I have a single node as I am evaluating Couchbase and my indexes keep rotating over and over into warming up state. I don’t see any panic messages in the logs, the dashboard reports 4.8GB RAM unallocated and 70GB of free disk space. however I do see either of the following 2 messages when this happens:

Service ‘indexer’ exited with status 137. Restarting. Messages:
2019-02-19T02:45:34.813+00:00 [Info] TK StreamBegin INIT_STREAM LOL 534 30429784906482 0
2019-02-19T02:45:34.834+00:00 [Info] StorageMgr::handleCreateSnapshot Skip Snapshot For INIT_STREAM LOL SnapType NO_SNAP
2019-02-19T02:45:35.197+00:00 [Info] TK StreamBegin INIT_STREAM LOL 535 259123049119078 0
2019-02-19T02:45:35.229+00:00 [Info] TK StreamBegin INIT_STREAM LOL 537 139340997435837 0
2019-02-19T02:45:35.286+00:00 [Info] StorageMgr::handleCreateSnapshot Skip Snapshot For INIT_STREAM LOL SnapType NO_SNAP
2019-02-19T02:45:35.431+00:00 [Info] TK StreamBegin MAINT_STREAM LOL 610 120897330018654 195
2019-02-19T02:45:35.561+00:00 [Info] TK StreamBegin INIT_STREAM LOL 536 45491851494691 0
2019-02-19T02:45:35.590+00:00 [Info] StorageMgr::handleCreateSnapshot Skip Snapshot For INIT_STREAM LOL SnapType NO_SNAP
2019-02-19T02:45:35.591+00:00 [Info] TK StreamBegin MAINT_STREAM LOL 612 132292772107855 268
2019-02-19T02:45:35.591+00:00 [Info] TK StreamBegin MAINT_STREAM LOL 611 101801998083661 319
[goport(/opt/couchbase/bin/indexer)] 2019/02/19 02:46:51 child process exited with status 137

Service ‘indexer’ exited with status 134. Restarting.
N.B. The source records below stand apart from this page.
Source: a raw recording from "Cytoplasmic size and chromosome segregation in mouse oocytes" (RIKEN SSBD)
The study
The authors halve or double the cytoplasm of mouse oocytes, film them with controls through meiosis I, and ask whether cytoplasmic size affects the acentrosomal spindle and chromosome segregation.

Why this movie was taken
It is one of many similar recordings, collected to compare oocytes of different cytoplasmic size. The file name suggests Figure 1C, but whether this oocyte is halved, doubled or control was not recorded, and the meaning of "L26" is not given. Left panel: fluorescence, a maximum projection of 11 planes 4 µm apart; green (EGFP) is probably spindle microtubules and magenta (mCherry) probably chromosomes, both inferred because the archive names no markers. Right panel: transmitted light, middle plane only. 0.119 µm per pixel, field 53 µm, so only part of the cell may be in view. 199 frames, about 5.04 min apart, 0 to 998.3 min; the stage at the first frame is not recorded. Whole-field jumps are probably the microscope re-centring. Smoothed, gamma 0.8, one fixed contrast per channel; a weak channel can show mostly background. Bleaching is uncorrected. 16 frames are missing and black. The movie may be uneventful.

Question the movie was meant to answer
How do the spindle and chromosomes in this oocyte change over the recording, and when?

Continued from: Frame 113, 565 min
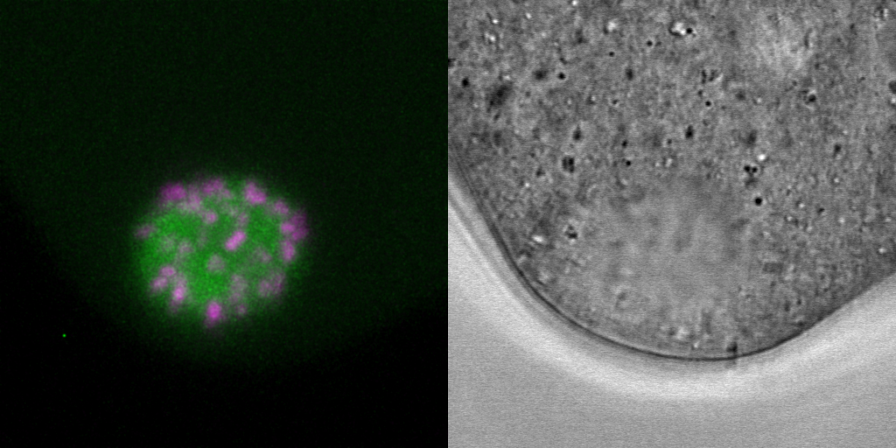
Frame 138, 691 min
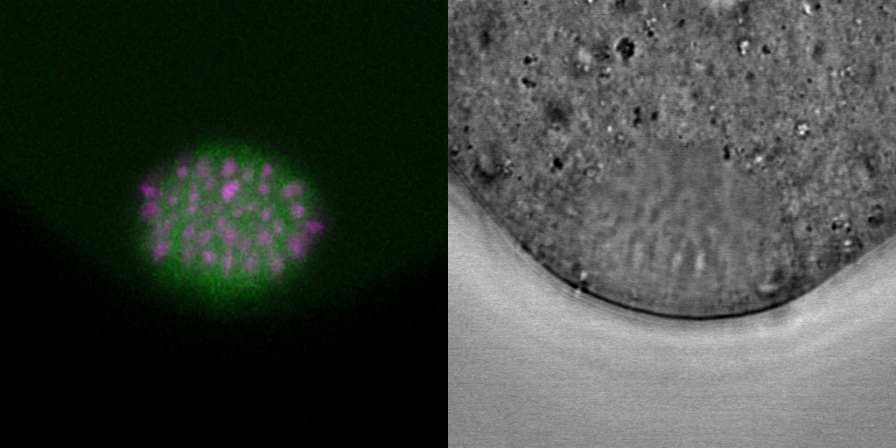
The oocyte gives its meiosis II spindle an axis, aligns its chromosomes into a metaphase II plate and then probably turns the whole spindle. By 585–595 min the near-sphere shows an oblique chromosome band with microtubules on both sides. By 605–610 min the band is edge-on across a broad-ended, barrel-like spindle about 20 µm long, pointing toward the cortex. One body lags near the deep pole; by 625 min the only straggler lies just off the plate, probably the same chromosome congressing. The plate stays about 6–8 µm thick from 610 to 661 min.

Between 661 and 676 min the chromosomes spread from this band to an ellipse, about 21 by 13 µm by 691 min. Tilting toward the viewer explains this better than dispersal: the change takes only about 15 min, the plate keeps nearly its full width, and bodies become evenly spaced and rounder. Such a turn would bring the spindle more parallel to the nearby cortex, the position mouse oocytes actively maintain at metaphase II (PMC8448345). The tilted view shows nearly 40 bodies, strengthening the doubled number. No sister separation occurs, consistent with Emi2-dependent arrest.

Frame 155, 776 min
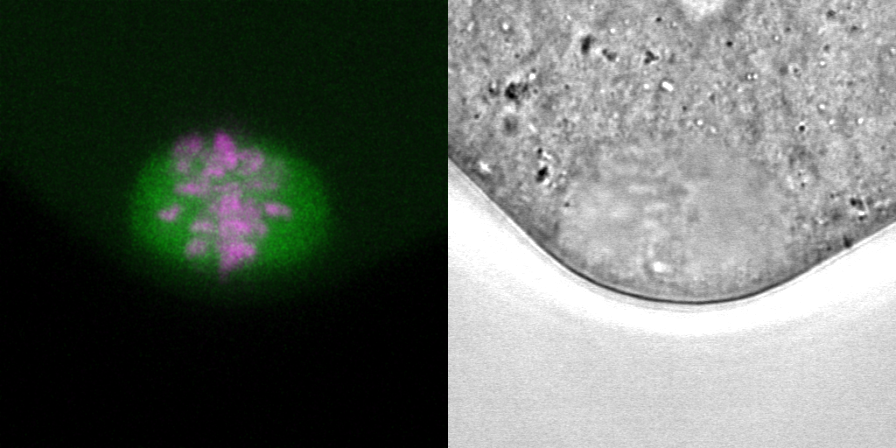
The oocyte keeps its metaphase II spindle beneath the cortex and probably swivels it until its axis lies in the viewing plane, roughly parallel to the membrane. At 706 min the chromosomes are still spread almost face-on, about 21 by 16 µm. From 746 min the bodies look elongated along one direction and microtubules show beyond them on two opposite flanks. By 776 min most chromosomes sit in a looser central band, roughly 10 µm thick, on a spindle about 24 µm long. This supports the earlier tilt reading, although some genuine realignment cannot be excluded.

Axial elongation suggests that sister kinetochores are pulled toward opposite poles. Two bodies lie about 6–7 µm from the band, one on each side, either from imperfect alignment or residual tilt. Actin forces known to hold the mouse metaphase II spindle near the cortex could permit such turning. No sister sets separate and no second polar body begins, consistent with continued arrest.

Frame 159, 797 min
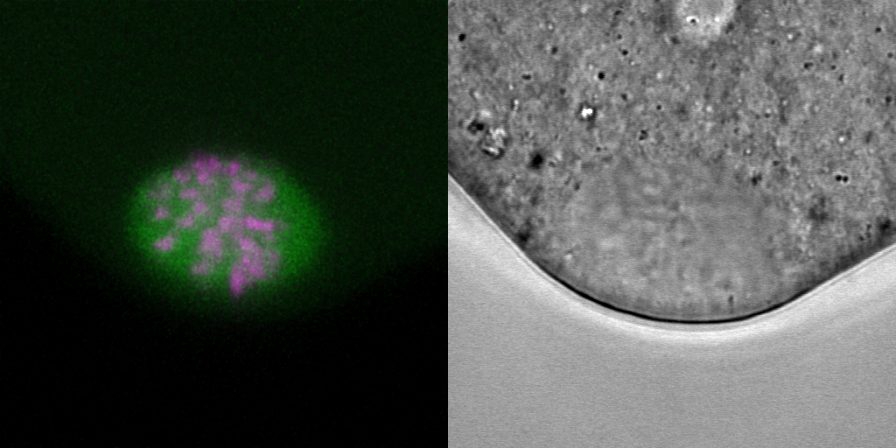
The oocyte's metaphase II spindle does not stay in the orientation it reached at 776 min; it probably tips partway back toward the viewer, with no sign of anaphase. The central chromosome band, about 10–11 µm thick at 776 min, starts to open by 787 min, and by 797 min the chromosomes span about 17 by 14–15 µm, more evenly spaced and many of them rounder. The microtubule array stays about 24 µm long with broad ends. Partial axis tilt fits these changes, but a loosening plate on this large spindle could add to them. In transmitted light, the streaked column near the spindle middle gives way to a finer, more diffuse texture, although a focal shift could contribute.

The spindle stays beneath the same cortical bulge, so probably actin holds it near the membrane while leaving its orientation free. My 776 min reading of a swivel into the viewing plane therefore described a passing position. No sister sets separate and no second polar body begins, consistent with continued arrest.

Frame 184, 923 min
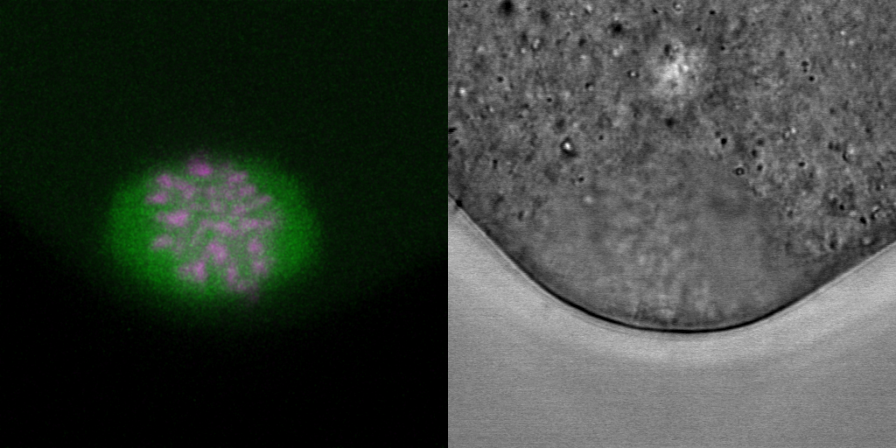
The oocyte holds a stable metaphase II plate while its spindle swivels beneath the cortex, confirming that the repeated spreading of the chromosomes is mostly a change of view. By 817 min the plate is almost face-on, a lattice of roughly 40 separate bodies over 22 by 16 µm with hardly any microtubules beyond it. That view persists at 837 min. By 882–903 min the plate is edge-on, only about 6–7 µm thick, within a broad-ended spindle 26–27 µm long. By 923 min it is oblique again, about 15 by 17 µm.

The spindle's depth from the membrane and the plate's 15–16 µm dimension perpendicular to it barely change, so the spindle probably pivots about the cortical normal, staying parallel to the membrane; this corrects my earlier "tipping". Rotation of the whole oocyte could look the same.

No clear straggler remains at 882–903 min, so alignment is tight despite the probable doubled set. Sisters stay together without anaphase, consistent with continued arrest.

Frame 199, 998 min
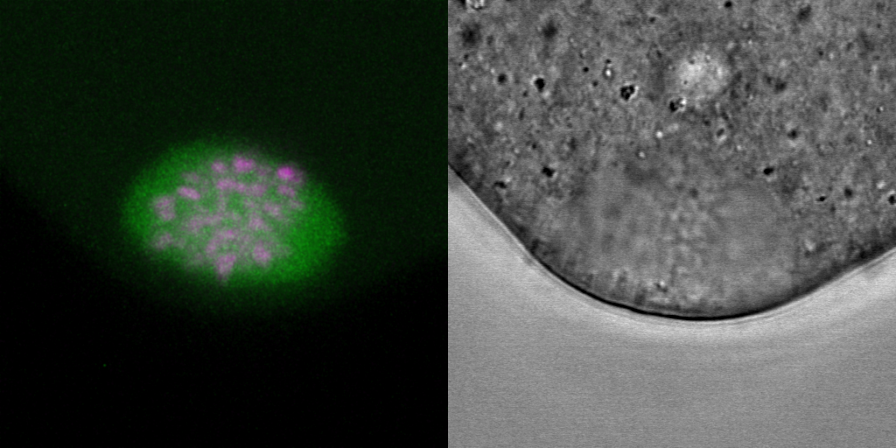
The oocyte ends the recording with an intact metaphase II spindle that is still pivoting beneath the cortex. The plate opens from oblique to nearly face-on at 948–958 min, when its separate chromosomes span about 22 by 15 µm with almost no microtubules beyond them. Rim chromosomes point outward, probably because their arms radiate from the spindle axis. In the middle plane, dots near the centre and radial streaks around them fit the same end-on view.

From 973 min microtubules reappear on opposite flanks, and by 998 min the spindle is about 26–27 µm long with an oblique plate. Its projected axis, nearly level at 923 min, now tilts by roughly 10–20°, leaving one end closer to the membrane. The projection cannot tell whether the spindle swung on through the end-on view or turned back, and rotation of the whole oocyte remains possible.

Sisters never separate and no second polar body forms, so the plate has held for over six hours since 605 min. This fits cytostatic arrest awaiting fertilization, apparently maintained despite the probable doubled chromosome set.

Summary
This oocyte completes meiosis I with one shared spindle, although it begins with two germinal vesicles, suggesting two fused oocytes. Both nuclei break down between 20 and 25 min, probably under one Cdk1 switch. Microtubules start at 30–35 min as one focus between the two chromatin clumps, link both by 45–55 min and form one mass by 81–96 min. Motors probably sort it into a bipolar, broad-ended spindle by 136–161 min, which peaks near 37 µm at 187–207 min, shortens to about 30 µm by 303 min and approaches a bulging cortex. Alignment follows slowly: a loose band by 222–242 min, tightest at 368–373 min, with stragglers at times. Homologues separate from about 424–429 min. The sets reach 33–34 µm apart by 454 min, as a furrow beside the midzone shapes a polar body, about 30 µm across while creased and about 25 µm once rounded. The furrow nearly stalls between 459 and 469 min, then thins the microtubule bridge until no link remains at 529 min; a small anucleate fragment also seems to pinch off. The oocyte rebuilds a spindle around the retained chromosomes, aligns them by 605–610 min and holds metaphase II to 998 min without sister separation, consistent with cytostatic arrest.

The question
The movie answers the timing question clearly for this oocyte, but the effect of cytoplasmic size only partly. The 0 min frame shows prophase; 96, 161 and 368 min show microtubule mass, bipolar spindle and aligned plate; 429–434 min show anaphase I; 449–529 min show polar body extrusion; 605 min onward shows metaphase II. No chromosome remains mid-spindle after 439 min, so segregation looks largely clean, but exact counts, and therefore aneuploidy, cannot be read from projections. Three sister recordings each start with one nucleus and have metaphase I spindles of about 24–26 µm, against 30 µm here; two reach anaphase roughly 460–525 min after nuclear breakdown, against about 400 min here. Their conditions, like this one's, are unrecorded, and a doubled chromosome number would confound doubled cytoplasm, so these differences cannot be assigned to size. Marker identities remain inferred.

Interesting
1. Two germinal vesicles contribute to one spindle, and their microtubules begin at a single focus between them. Organizing centres caught between touching nuclei may join the two sets before an axis forms. I am confident of the shared spindle and of roughly doubled chromosomes: the same spot counting gives about 48 here in prometaphase I and 24–26 in single-nucleus recordings. Fuse oocytes with and without enucleating one partner, vary nuclear spacing, then count kinetochores.

2. The projected chromosome band jumps from about 10 to 15 µm at 383–388 min, holds, then spreads with spindle elongation at 418–424 min, just before separation. The first step is probably mostly a turning plate, since spindle length barely changes and the middle plane shows mostly a narrower column; the second may be the earliest homologue separation. Confidence is moderate. Track kinetochores in 3D with Mad2 and securin reporters, and delay anaphase with an APC/C inhibitor.

3. The metaphase II spindle repeatedly swivels beneath the cortex, its plate nearly face-on at 817 min, edge-on at 882–903 min and nearly face-on again at 948–958 min. Cortical forces may hold its depth while leaving its azimuth free. The changing view is clear; spindle pivoting versus whole-oocyte rotation is not. Track cortical beads with the spindle, then perturb Arp2/3 or myosin II.

Messages:
reflect.Value.call(0xc442ae42a0, 0xc420030f78, 0x13, 0xe69168, 0x4, 0xc423305ee0, 0x3, 0x3, 0xc438ed06f0, 0x40ba1b, …)
/home/couchbase/.cbdepscache/exploded/x86_64/go-1.7.3/go/src/reflect/value.go:434 +0x5c8 fp=0xc423305e10 sp=0xc423305ac0
reflect.Value.Call(0xc442ae42a0, 0xc420030f78, 0x13, 0xc423305ee0, 0x3, 0x3, 0xc5706fac00, 0xc438ed0748, 0xd94401)
/home/couchbase/.cbdepscache/exploded/x86_64/go-1.7.3/go/src/reflect/value.go:302 +0xa4 fp=0xc423305e78 sp=0xc423305e10
net/rpc.(*service).call(0xc4273218c0, 0xc427321880, 0xc427377178, 0xc423774780, 0xc442b759c0, 0xd78a80, 0xc45a693860, 0x199, 0xcca400, 0xc44c619400, …)
/home/couchbase/.cbdepscache/exploded/x86_64/go-1.7.3/go/src/net/rpc/server.go:383 +0x148 fp=0xc423305f38 sp=0xc423305e78
runtime.goexit()
/home/couchbase/.cbdepscache/exploded/x86_64/go-1.7.3/go/src/runtime/asm_amd64.s:2086 +0x1 fp=0xc423305f40 sp=0xc423305f38
created by net/rpc.(*Server).ServeCodec
/home/couchbase/.cbdepscache/exploded/x86_64/go-1.7.3/go/src/net/rpc/server.go:477 +0x421
[goport(/opt/couchbase/bin/indexer)] 2019/02/19 02:34:01 child process exited with status 134


#12

Hi Antek,

Can you please share the indexer log to look into this issue further? A cbcollect of the entire node would be even better.

Thanks,
Prathibha


#13

Unfortunately I lost the node as I shut it down and the AWS autoscaling group terminated it, building a new node now.


#14

@Antek, if you any face issue with new node, please take a cbcollect of logs and share it with us.


#15

So I have a new node up and running, but to actually do a cbcollect I need shell access to the system, unfortunately it seems that the AWS AMI provided by CouchBase disables this functionality or at the very least renames the default user name associated with the private key that is installed on the system during the bootstrap process.


#16

@Antek - You can do a cbcollect from Logs -> Collect Information tab in UI and choose “upload to Couchbase” option and share the link with me if you are still seeing indexer exited issue.


#17

@Antek if you still need shell access, login as the default user couchbase creates by default, and then you can always change the default ssh configuration that Couchbase AMI offers using sudo.


#18

You mean the default admin user & password?